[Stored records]
● ● ●

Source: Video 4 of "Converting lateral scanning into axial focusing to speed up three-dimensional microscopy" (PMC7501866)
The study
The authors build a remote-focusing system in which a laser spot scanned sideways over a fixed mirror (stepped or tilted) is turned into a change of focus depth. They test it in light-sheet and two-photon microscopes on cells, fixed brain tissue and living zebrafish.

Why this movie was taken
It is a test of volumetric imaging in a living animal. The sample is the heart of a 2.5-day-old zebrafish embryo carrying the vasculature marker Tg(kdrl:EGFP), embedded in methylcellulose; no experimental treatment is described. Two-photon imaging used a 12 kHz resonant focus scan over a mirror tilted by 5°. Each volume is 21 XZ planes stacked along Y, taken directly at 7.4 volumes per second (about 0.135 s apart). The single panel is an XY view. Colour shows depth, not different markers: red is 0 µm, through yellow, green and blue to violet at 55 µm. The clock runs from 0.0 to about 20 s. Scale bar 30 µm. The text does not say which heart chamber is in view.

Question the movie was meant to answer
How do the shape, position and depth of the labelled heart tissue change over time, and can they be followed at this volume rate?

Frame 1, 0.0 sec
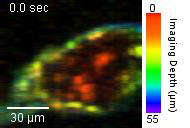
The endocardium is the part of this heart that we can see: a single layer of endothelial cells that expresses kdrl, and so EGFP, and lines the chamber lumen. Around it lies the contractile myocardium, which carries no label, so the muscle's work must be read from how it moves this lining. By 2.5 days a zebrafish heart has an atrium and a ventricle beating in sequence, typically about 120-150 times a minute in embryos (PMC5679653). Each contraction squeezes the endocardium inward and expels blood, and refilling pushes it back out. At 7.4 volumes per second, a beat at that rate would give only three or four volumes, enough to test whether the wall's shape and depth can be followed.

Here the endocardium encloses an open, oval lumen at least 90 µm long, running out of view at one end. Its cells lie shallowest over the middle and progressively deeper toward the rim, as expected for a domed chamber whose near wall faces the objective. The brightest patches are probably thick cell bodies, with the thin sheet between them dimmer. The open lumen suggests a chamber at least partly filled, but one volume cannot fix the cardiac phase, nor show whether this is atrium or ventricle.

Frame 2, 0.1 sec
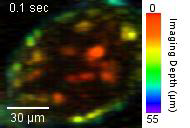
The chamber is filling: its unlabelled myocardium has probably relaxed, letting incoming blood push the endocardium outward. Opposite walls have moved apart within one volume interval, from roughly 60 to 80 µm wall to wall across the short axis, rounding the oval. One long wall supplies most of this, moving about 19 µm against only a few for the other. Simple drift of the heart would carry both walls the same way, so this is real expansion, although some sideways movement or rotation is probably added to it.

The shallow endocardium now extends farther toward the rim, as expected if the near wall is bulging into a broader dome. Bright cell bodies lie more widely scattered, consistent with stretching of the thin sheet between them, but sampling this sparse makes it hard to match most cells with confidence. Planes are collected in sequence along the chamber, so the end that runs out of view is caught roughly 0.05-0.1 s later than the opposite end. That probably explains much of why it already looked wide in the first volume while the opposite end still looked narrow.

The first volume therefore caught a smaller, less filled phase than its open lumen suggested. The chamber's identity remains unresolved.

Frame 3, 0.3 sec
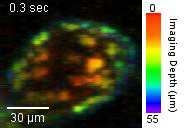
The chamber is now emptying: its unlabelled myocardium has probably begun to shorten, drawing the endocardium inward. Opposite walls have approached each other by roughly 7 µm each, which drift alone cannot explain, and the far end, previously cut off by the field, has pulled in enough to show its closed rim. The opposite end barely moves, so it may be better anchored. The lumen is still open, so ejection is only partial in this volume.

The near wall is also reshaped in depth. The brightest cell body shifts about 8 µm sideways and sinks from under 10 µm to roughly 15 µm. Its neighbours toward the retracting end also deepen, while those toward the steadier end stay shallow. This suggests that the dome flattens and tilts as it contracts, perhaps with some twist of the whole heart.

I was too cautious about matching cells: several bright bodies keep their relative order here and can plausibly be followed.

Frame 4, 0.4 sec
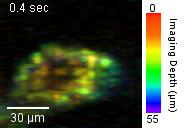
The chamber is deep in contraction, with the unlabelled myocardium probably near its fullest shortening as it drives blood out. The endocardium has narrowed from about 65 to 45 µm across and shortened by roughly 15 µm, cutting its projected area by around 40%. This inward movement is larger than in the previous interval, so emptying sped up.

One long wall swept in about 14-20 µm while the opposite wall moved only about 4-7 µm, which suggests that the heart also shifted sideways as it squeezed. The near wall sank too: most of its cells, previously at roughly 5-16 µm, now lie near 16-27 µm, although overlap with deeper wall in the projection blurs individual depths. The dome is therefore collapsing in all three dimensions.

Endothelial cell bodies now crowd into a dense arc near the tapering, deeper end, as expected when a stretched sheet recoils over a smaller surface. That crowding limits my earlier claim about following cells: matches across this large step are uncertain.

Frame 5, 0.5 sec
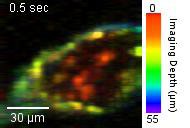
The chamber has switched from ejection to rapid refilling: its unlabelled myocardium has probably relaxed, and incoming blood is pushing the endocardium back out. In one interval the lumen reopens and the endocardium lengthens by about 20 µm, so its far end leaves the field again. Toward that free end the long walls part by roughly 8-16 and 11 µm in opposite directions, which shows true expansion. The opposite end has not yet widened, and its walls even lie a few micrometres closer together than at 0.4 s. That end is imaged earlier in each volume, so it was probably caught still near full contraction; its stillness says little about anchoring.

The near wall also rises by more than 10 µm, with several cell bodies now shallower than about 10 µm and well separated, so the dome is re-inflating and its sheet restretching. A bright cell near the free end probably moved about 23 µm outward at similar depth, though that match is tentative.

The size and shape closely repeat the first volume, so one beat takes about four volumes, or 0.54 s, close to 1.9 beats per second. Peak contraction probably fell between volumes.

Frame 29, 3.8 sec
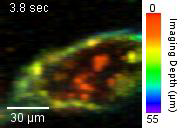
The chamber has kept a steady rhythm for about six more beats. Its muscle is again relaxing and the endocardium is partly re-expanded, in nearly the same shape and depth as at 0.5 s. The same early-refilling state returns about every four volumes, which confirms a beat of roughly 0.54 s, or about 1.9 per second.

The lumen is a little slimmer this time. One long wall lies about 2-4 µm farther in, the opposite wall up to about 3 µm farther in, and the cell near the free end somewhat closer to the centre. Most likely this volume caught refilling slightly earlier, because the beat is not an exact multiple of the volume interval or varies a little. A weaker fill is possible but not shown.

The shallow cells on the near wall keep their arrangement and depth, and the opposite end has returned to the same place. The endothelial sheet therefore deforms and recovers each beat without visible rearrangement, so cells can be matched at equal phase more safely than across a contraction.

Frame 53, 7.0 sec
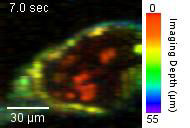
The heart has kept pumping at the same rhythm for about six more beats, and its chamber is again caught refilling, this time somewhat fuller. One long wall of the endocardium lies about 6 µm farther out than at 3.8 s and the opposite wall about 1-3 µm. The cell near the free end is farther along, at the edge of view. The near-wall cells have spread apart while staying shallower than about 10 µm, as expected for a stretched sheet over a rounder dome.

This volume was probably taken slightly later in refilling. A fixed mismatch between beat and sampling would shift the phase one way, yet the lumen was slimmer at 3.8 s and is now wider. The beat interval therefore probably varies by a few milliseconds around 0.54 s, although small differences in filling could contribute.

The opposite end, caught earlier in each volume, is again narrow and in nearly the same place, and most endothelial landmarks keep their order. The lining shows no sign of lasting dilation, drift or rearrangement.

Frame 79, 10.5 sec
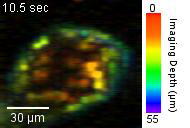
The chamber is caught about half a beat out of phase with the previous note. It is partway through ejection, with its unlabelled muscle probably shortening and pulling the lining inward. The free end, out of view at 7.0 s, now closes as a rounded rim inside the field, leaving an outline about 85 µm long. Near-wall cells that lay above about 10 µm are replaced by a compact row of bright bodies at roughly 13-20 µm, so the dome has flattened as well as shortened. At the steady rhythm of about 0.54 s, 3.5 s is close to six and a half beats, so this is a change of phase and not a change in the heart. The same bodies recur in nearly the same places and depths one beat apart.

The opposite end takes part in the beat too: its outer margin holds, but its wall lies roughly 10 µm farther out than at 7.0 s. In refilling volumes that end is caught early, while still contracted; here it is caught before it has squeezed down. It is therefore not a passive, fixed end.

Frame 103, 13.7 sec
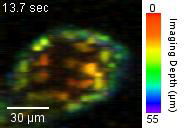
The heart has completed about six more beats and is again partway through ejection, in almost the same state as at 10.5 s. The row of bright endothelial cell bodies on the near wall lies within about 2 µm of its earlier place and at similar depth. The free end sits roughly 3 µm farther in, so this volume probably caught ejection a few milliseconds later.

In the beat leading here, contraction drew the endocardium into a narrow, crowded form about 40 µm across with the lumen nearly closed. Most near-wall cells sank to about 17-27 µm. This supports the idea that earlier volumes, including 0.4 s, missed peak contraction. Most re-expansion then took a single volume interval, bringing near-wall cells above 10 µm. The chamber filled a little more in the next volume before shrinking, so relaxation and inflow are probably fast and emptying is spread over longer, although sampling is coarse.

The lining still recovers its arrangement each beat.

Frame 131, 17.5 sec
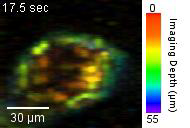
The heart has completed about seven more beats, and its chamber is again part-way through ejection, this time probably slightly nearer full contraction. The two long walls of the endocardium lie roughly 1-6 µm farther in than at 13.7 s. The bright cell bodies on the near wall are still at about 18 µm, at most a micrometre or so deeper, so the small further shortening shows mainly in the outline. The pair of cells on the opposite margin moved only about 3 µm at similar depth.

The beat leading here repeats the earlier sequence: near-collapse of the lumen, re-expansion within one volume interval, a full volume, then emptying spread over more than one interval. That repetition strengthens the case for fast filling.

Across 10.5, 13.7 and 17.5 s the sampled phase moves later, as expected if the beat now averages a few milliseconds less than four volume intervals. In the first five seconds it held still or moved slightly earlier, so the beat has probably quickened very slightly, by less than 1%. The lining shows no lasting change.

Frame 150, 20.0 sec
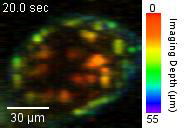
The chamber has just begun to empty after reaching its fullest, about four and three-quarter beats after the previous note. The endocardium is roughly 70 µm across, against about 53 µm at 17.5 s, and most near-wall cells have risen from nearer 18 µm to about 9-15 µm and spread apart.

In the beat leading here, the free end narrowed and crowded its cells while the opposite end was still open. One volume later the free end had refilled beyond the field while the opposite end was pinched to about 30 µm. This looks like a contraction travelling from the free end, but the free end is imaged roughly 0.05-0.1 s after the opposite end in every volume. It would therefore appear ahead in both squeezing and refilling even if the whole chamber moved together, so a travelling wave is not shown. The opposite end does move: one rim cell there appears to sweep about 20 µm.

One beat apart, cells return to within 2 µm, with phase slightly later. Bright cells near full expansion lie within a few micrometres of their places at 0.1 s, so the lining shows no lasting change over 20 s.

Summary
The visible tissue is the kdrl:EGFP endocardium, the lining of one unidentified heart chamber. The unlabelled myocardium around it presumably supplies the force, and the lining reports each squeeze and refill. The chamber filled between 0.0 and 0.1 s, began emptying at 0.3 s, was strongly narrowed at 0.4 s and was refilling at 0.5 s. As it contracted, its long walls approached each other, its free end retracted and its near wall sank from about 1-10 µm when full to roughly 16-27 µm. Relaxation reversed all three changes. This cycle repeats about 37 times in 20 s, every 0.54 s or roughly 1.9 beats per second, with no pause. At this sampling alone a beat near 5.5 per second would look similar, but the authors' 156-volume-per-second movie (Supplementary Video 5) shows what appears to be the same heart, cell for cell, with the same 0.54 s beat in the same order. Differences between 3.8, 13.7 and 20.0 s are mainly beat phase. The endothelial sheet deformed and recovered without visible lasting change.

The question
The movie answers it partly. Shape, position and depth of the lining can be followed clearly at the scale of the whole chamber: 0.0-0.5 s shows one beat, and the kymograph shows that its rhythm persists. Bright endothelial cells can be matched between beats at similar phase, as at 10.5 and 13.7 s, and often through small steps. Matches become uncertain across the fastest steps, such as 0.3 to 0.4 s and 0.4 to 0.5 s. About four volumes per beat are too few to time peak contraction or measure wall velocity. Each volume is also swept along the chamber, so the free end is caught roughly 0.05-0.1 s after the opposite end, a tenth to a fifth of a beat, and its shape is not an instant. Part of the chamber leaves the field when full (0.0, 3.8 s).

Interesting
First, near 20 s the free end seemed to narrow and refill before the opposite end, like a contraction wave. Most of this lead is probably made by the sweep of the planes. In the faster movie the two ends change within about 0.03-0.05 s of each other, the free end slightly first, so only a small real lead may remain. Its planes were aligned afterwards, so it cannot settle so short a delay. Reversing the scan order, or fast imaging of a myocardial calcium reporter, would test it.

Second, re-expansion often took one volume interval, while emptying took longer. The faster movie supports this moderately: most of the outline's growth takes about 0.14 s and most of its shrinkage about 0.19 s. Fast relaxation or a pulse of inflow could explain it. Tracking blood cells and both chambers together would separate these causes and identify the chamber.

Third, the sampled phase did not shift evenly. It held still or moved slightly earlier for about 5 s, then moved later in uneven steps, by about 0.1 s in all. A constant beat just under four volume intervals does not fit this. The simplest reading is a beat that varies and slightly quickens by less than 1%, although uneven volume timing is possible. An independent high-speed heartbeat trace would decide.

● ● ●

• THE TASK: For this exercise, find all lines in the records containing the word "speed" and copy them.

• WRITTEN RESPONSE:
Source: Video 4 of "Converting lateral scanning into axial focusing to speed up three-dimensional microscopy" (PMC7501866)
Third, the sampled phase did not shift evenly. It held still or moved slightly earlier for about 5 s, then moved later in uneven steps, by about 0.1 s in all. A constant beat just under four volume intervals does not fit this. The simplest reading is a beat that varies and slightly quickens by less than 1%, although uneven volume timing is possible. An independent high-speed heartbeat trace would decide.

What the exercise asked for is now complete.